▶ _REQUIREMENT_:
Begin with the line below holding "How do particles" and go on through the line holding "Frame 451 of 1117", duplicating each line exactly and leaving out pictures.
* * *
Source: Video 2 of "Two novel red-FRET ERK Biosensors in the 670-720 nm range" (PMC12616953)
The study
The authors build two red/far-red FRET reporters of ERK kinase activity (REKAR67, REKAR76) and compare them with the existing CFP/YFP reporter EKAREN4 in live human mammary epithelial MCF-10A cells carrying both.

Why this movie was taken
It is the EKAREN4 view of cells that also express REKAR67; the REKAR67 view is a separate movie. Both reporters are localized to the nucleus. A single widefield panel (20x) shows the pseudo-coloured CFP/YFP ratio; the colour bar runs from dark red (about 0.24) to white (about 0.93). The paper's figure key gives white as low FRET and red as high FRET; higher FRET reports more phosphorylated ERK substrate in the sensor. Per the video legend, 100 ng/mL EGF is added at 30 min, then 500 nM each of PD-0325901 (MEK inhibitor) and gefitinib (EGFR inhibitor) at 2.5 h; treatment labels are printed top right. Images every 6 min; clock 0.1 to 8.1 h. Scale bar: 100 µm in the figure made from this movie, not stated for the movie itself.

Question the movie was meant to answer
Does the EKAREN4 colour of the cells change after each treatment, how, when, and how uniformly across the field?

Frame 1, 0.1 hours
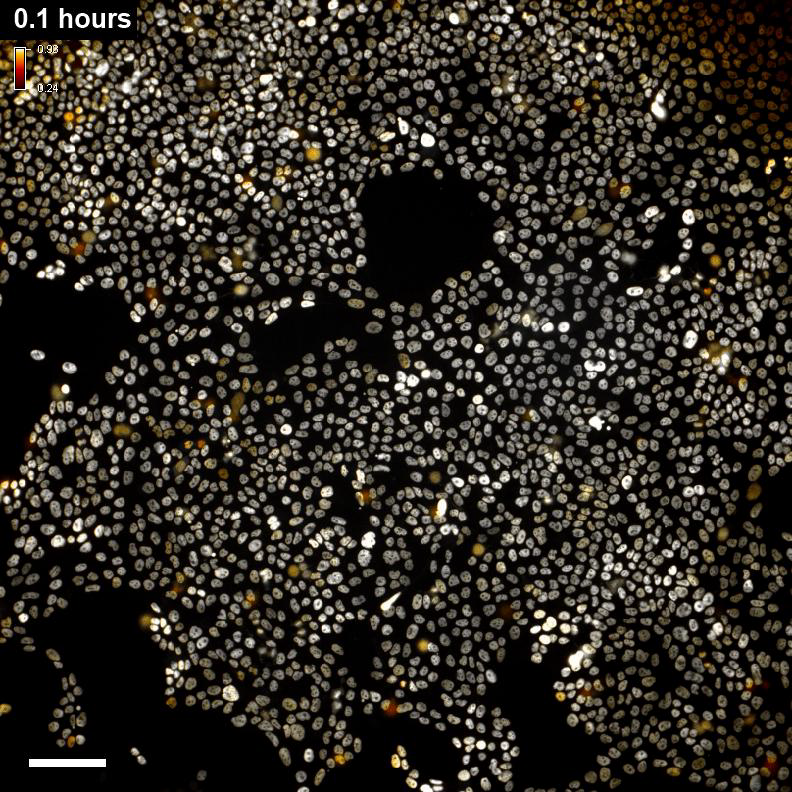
These MCF-10A mammary epithelial cells form a crowded sheet with several cell-free gaps, and each carries EKAREN4 in its nucleus, where dark spots are probably nucleoli that exclude the sensor. When EGF binds EGFR, Ras, RAF and MEK normally relay the signal to ERK, and active ERK enters the nucleus. There it phosphorylates the sensor's substrate peptide, which then binds the sensor's phospho-binding domain and raises FRET, lowering CFP/YFP; phosphatases reverse this. EGF will test how fast and how evenly the sheet switches ERK on; blocking EGFR and MEK together will then test whether sustained signalling needs their continued input.

Before EGF, ERK activity is low in most cells, since nearly all nuclei sit at the low-FRET end of the scale. Some nuclei differ: in the close-up, a small group reads intermediate FRET around a few compact, higher-FRET bodies that look like shrunken, dying nuclei. Apoptotic cells in MCF-10A sheets are known to trigger radial ERK waves through EGFR (PMC11308913), and this may be one; a fixed difference between cells in sensor reading would look the same in a single frame. Several blurred, rounded higher-FRET objects lack a nuclear outline. They are probably cells rounded up for mitosis, their sensor spread through the cytoplasm after nuclear envelope breakdown, though some may be dying cells; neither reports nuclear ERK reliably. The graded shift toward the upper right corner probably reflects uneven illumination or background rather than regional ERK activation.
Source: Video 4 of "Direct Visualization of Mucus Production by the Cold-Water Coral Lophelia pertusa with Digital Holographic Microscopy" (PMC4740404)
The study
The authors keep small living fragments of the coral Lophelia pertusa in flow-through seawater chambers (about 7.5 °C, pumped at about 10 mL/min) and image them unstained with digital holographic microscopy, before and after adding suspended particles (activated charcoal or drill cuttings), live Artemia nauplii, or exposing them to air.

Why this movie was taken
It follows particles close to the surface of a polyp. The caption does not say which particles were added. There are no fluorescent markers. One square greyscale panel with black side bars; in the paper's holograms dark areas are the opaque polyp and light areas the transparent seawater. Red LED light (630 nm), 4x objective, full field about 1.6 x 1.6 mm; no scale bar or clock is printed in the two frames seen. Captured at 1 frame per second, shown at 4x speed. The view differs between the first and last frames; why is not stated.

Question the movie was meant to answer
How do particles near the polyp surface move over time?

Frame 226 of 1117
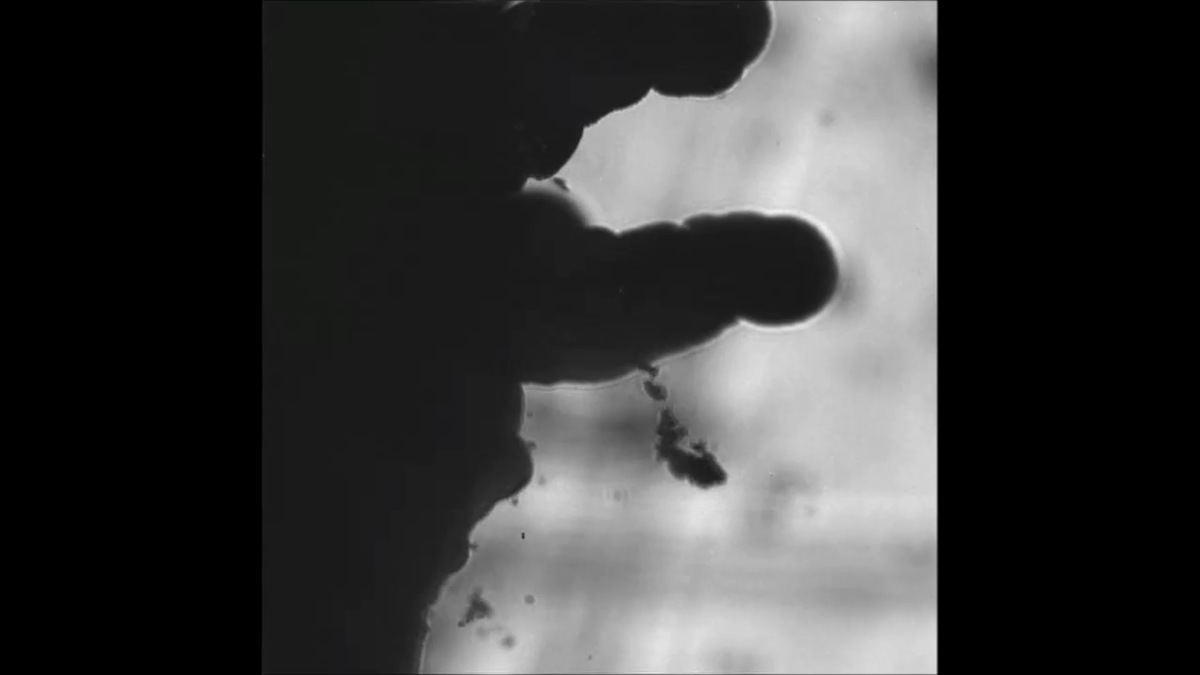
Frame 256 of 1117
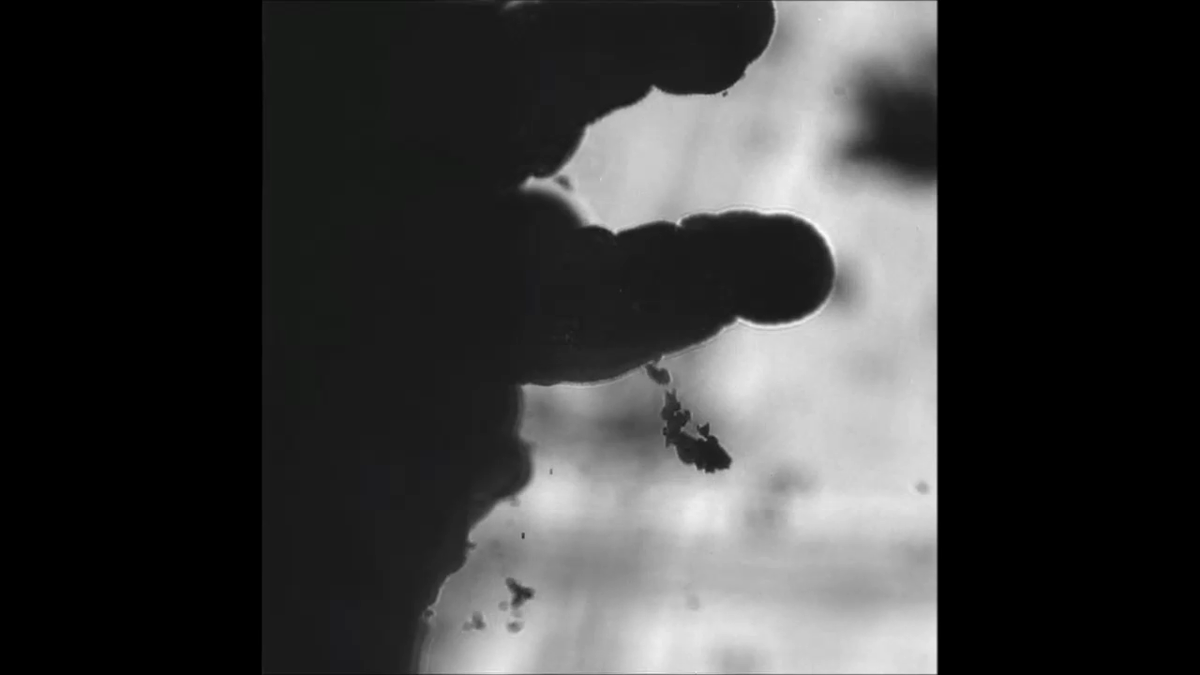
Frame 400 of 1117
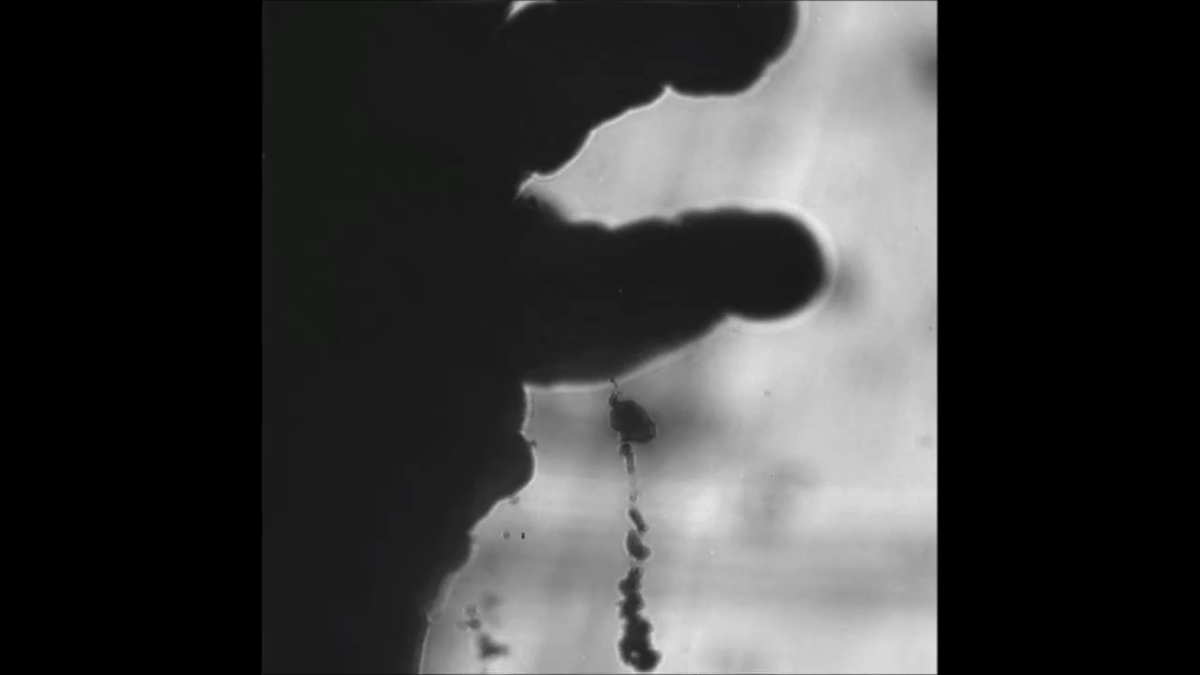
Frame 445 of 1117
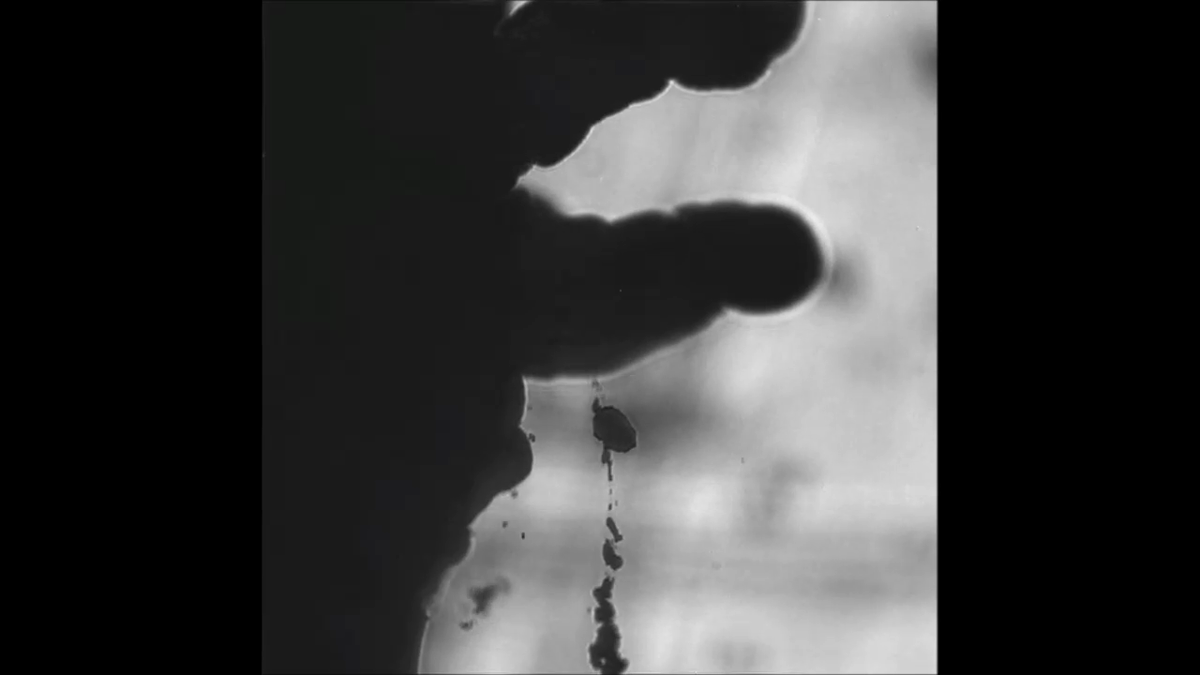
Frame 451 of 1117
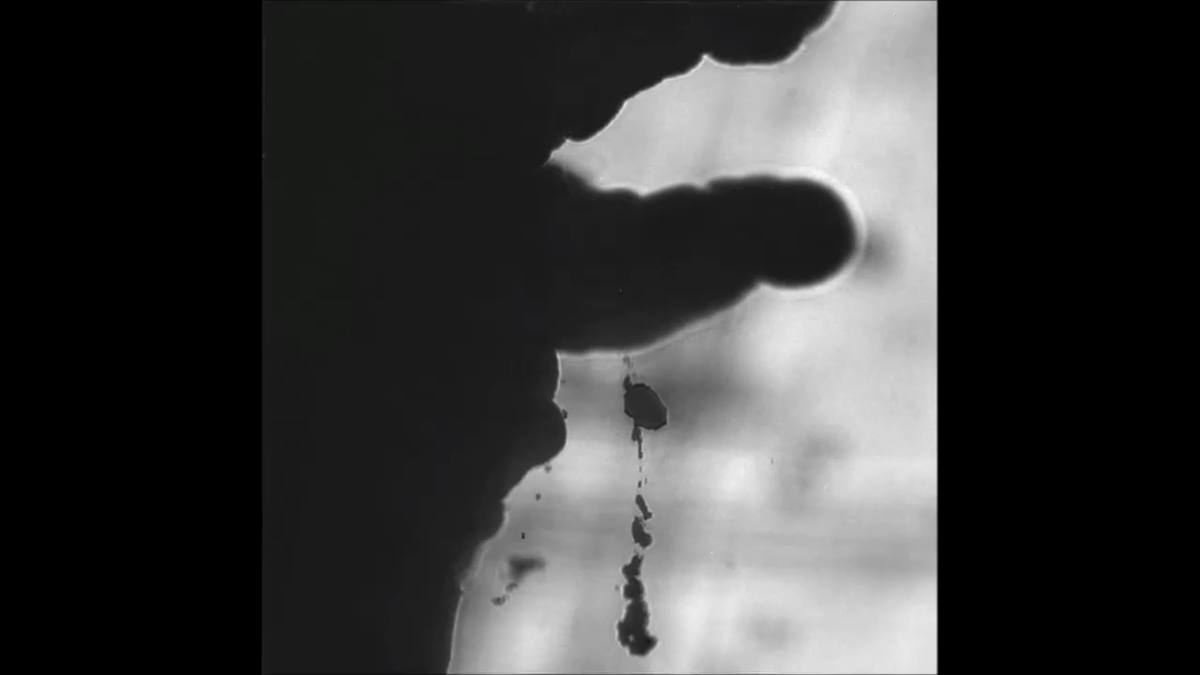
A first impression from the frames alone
One loose aggregate appears to retrace a closed orbit beside the wall about every half minute. Seen in frames: corrected for the stage shifts, the aggregate is closest to the tentacle near frames 254, 490 and 745 and farthest near 365 and 640. It is farthest from the wall near 290-320, 560 and 825. In each loop it travels outward near the tentacle, away from the tentacle on the seaward side, wallward at the far end, and back along the wall. By eye the first two loops are roughly 0.15 mm across, and the spacing of about 240-260 frames is about 33 s at 7.5 movie frames per capture. The notes describe curved paths and an eddy, but not a repeated orbit. Inference: a stable recirculation cell exists at the living surface, which would return water and particles to the same tissue many times. Established knowledge: on another coral, Porites lutea, near-tissue vortices of similar scale depended on beating cilia (PMC7200650). Whether cilia or pumped flow drive this one is not shown.

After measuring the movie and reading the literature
A particle clump circles repeatedly beside a coral
Beside one cold-water coral polyp, one clump of particles made about two and a half laps of a loop about 0.16 mm wide, at roughly 35 seconds per lap, before the path opened, in a movie the authors published to show circular motion there.

No test of cause was possible: there is no pump-off, arrested-cilia or dead-skeleton control, and depth was not measured. What follows is one clump beside one polyp in one of four movies.

In the bay between a tentacle and the body wall of this Lophelia polyp, a loose three-lobed clump of particles does go round repeatedly. After registering 149 captures to the tissue and checking the track on the images, it made 2.54 turns in 79 captures. The loop is about 0.16 mm across, a lap takes about 35 s (28-37), and the clump comes back to within about 14 um (median; worst 65 um). It is nearest the tentacle at frames 249, 489 and 743, close to the reader's values. The stage move did not make the loop: 1.23 turns came before it and 0.99 after it.

The turning is shared by the surroundings, though not cleanly. With the string and clump masked, 20 of 24 short tracks 120-300 um from the centre turn the same way, but only 10 of 20 nearer in. The long string descends, curls toward the wall and climbs beside it.

A "stable cell returning water to the same tissue many times" is too much. A probably identical clump started on a wider path, the laps opened after about two and a half, and the clump ended in the string mass. It stayed about 120 um or more from the wall outline at the captures measured. Grains near the wall crept at about 1.4 um/s before the clump passed near them in projection, out of focus, at about 30 um/s. So flow differs with depth or mucus held the grains.

The driver is open. Wall-side speed exceeds seaward speed before the path opens (19.7 against 14.0 um/s), which would suit a ciliated wall, but the last seaward pass ran at 24-27 um/s, so this is weak. Cilia remain likelier than pump or convection because of S3 and of Porites, where vortices of 200-500 um are lost when cilia are arrested.

The other movies are too short to show a lap. The source paper captions this movie as vortical movement and names vortices as a likely driver of mucus transport; Figs 1-4, 6 and 7 plot no paths. The addition is a period, a size, a lap count and an ending for one event: a real effect, already reported.

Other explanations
1. Pumped flow or thermal convection (7.5 C water in a 17 C room): about 30%. For: pump on, no control, and the paper itself says strings were moved by water turbulence as well as cilia. Against: only the weak wall-speed hint.
2. Invisible mucus tether swinging the clump: about 10% as main cause, about 50% as contributor. For: grains line up as a chain with it, and mucus is invisible in this imaging. Against: string and other grains turn the same way at larger radius (20 of 24).
3. Different clumps mistaken for one: about 3% within frames 197-841 (continuous but for five clipped captures; shape persists); about 15% for joining frames 1-85 to 175 onward.
4. Stage or registration artefact: below 1%; about one turn occurs on each side of the stage move.

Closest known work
PMC4740404 (opened, nearest): same movie and same claim of circular, vortex-like motion. Left as new: only the numbers for one clump (about 35 s, 0.16 mm, about 2.5 laps) and how it ended. PMC7200650 (opened by keyword): in Porites lutea, vortices of 200-500 um near tissue with active cilia, laminar flow with arrested cilia; similar scale, with the control missing here, but another species and pathlines, not laps of one clump. PMC13319206 (opened by keyword): black corals, ciliary flow toward the mouth and out to tentacles, vortices shaped by topography; another coral group. Shapiro et al. was not opened, only seen cited.

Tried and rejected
Stage artefact: rejected. Fixed closed orbit: rejected. Wall side fastest in every lap: withdrawn after a check. 23 of 24 tracks: replaced by the masked count 20 of 24, since the first count held pieces of one string. Grains fully stationary: corrected to about 1.4 um/s; my window centroid took in wall edge. Period estimates from the short-track linker (107-121 s) disagree with 35 s; they pool slow, dissimilar and string tracks, but also fit non-rigid, depth-dependent flow. First frame-difference scan ran out of memory, redone. Six searches found no report of one clump lapping in a coral eddy.
* * *
▶ _PROBLEM SOLUTION_:
How do particles near the polyp surface move over time?

Frame 226 of 1117
Frame 256 of 1117
Frame 400 of 1117
Frame 445 of 1117
Frame 451 of 1117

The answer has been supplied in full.